====== Input data

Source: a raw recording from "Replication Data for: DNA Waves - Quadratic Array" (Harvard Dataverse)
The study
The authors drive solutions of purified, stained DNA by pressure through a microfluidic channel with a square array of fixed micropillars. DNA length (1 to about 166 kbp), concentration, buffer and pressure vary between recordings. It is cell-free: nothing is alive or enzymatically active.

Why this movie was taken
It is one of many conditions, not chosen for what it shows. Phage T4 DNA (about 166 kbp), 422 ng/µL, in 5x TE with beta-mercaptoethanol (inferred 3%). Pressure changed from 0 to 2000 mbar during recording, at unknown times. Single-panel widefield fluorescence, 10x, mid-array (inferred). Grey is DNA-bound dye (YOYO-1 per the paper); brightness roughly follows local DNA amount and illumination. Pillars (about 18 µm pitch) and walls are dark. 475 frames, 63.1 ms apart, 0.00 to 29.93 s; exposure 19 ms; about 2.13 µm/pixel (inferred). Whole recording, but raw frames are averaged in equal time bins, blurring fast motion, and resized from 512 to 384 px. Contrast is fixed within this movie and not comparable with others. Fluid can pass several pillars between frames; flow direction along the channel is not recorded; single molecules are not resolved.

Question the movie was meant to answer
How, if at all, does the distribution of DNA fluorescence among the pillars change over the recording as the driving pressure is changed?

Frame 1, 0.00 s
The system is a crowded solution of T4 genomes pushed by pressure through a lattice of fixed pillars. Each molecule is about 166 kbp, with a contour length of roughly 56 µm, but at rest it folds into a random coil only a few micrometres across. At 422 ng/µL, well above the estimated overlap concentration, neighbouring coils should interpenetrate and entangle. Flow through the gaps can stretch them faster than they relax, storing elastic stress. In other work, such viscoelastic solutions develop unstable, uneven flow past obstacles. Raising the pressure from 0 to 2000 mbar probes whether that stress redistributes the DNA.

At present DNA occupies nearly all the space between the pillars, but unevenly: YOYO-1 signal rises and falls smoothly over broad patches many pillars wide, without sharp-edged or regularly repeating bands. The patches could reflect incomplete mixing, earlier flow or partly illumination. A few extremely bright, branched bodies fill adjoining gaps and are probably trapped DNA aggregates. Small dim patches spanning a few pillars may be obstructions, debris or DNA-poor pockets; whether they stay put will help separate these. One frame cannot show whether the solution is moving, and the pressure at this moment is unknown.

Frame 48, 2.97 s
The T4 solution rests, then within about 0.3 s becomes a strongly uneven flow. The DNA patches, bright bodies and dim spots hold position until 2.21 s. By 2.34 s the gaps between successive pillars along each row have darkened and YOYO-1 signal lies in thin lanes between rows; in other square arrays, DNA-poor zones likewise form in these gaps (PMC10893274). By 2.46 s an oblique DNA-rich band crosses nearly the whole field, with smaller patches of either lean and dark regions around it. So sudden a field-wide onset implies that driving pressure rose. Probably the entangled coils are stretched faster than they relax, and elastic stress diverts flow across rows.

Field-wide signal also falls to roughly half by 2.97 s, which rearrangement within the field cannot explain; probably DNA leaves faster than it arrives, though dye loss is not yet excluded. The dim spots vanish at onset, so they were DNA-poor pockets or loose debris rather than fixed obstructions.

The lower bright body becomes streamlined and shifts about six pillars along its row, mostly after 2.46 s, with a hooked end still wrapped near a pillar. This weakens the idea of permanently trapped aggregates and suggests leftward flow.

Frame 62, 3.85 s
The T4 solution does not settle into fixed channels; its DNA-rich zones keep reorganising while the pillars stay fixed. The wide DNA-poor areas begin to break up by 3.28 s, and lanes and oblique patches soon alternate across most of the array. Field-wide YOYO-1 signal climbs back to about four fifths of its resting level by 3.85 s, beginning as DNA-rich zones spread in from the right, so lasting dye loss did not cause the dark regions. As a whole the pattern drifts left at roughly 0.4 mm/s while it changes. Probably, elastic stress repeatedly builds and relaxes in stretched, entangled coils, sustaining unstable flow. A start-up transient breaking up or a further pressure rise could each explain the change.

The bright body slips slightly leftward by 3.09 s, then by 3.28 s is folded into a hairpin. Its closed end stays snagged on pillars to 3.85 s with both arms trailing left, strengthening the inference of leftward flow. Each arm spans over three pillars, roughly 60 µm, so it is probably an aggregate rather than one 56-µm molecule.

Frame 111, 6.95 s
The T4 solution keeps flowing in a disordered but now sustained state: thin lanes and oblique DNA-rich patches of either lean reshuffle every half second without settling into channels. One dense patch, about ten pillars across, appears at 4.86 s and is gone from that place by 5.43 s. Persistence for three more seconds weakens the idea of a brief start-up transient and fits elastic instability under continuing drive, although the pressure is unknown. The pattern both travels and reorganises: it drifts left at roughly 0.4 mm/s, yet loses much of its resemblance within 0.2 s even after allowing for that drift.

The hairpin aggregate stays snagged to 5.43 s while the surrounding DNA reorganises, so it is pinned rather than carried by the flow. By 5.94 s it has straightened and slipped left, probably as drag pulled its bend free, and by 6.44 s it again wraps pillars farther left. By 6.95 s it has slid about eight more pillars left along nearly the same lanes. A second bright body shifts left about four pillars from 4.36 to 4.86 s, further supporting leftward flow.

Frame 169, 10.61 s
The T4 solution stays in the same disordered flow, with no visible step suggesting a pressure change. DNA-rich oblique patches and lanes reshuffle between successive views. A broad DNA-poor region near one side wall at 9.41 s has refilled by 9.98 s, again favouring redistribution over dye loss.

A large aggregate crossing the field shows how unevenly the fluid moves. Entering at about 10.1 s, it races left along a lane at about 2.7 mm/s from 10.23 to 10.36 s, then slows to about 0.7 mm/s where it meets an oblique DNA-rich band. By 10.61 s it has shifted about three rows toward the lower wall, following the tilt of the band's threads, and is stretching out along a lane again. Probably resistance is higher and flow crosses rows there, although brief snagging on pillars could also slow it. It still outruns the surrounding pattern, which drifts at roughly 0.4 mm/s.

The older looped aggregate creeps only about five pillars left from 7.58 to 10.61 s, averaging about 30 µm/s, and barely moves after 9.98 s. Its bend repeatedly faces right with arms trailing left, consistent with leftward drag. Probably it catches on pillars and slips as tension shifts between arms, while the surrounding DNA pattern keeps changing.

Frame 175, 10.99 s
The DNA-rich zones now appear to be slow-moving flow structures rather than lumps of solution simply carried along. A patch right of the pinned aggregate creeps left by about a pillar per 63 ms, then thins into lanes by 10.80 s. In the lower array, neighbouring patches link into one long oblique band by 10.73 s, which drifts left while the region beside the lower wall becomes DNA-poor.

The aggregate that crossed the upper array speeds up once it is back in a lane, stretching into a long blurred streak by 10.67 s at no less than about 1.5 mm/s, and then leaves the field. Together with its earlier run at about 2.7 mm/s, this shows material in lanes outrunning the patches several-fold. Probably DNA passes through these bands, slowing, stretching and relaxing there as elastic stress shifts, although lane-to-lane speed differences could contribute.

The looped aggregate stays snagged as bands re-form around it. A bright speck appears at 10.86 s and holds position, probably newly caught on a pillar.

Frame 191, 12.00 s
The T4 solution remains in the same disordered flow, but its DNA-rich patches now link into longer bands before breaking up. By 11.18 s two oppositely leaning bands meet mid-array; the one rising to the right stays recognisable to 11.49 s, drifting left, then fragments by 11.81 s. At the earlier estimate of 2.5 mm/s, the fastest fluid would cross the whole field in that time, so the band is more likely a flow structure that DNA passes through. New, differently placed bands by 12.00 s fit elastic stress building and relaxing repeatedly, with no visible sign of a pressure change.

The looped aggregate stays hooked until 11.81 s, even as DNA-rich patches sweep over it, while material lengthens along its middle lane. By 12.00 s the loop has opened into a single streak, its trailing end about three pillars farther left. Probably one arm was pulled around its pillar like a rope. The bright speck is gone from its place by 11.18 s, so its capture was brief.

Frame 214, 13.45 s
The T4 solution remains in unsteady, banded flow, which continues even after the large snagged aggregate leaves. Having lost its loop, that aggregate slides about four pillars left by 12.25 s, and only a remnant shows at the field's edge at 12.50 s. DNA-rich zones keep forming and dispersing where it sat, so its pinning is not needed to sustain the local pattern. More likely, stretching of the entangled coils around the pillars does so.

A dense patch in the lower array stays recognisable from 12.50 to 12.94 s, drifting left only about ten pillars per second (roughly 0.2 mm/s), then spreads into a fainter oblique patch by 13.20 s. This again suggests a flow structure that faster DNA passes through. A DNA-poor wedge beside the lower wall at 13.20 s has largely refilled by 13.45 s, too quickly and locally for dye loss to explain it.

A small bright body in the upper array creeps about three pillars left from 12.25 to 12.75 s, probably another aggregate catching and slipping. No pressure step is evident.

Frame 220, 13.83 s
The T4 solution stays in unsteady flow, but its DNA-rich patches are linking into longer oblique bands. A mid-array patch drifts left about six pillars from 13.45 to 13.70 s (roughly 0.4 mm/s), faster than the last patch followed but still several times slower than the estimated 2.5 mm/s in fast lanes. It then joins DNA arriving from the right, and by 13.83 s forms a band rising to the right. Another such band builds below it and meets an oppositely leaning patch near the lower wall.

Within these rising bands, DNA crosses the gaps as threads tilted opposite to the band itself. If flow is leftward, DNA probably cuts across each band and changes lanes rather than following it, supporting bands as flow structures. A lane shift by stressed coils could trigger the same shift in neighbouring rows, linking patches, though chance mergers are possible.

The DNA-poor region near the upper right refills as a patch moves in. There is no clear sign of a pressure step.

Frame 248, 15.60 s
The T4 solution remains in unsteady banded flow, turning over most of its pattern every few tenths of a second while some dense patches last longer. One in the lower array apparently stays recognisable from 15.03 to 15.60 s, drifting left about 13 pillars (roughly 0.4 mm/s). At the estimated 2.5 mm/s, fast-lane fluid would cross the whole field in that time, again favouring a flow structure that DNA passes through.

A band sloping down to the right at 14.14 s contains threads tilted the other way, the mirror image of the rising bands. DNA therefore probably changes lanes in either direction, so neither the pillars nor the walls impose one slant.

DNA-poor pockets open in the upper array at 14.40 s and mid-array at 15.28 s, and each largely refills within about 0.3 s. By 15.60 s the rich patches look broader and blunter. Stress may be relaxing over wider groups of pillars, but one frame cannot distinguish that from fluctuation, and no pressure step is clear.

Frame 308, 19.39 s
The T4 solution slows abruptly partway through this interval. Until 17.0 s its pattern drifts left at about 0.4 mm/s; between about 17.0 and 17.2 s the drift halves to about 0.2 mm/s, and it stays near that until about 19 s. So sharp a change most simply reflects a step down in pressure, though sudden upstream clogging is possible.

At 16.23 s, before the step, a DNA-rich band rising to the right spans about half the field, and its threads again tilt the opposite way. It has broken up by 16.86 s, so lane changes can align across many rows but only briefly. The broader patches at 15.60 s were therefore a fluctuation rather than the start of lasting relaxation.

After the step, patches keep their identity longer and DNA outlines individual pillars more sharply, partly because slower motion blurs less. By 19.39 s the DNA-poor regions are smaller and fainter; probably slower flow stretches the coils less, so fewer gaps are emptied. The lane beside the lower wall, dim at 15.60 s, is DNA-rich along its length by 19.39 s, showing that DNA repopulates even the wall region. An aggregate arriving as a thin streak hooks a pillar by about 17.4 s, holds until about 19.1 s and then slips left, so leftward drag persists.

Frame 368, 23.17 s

============

What the task asks: Above are the entries. Copy exactly the part that opens with the line containing "Question the movie was meant to answer" and closes with the line containing "The system is", and no more.

Response for this exercise:
Question the movie was meant to answer
How, if at all, does the distribution of DNA fluorescence among the pillars change over the recording as the driving pressure is changed?

Frame 1, 0.00 s
The system is a crowded solution of T4 genomes pushed by pressure through a lattice of fixed pillars. Each molecule is about 166 kbp, with a contour length of roughly 56 µm, but at rest it folds into a random coil only a few micrometres across. At 422 ng/µL, well above the estimated overlap concentration, neighbouring coils should interpenetrate and entangle. Flow through the gaps can stretch them faster than they relax, storing elastic stress. In other work, such viscoelastic solutions develop unstable, uneven flow past obstacles. Raising the pressure from 0 to 2000 mbar probes whether that stress redistributes the DNA.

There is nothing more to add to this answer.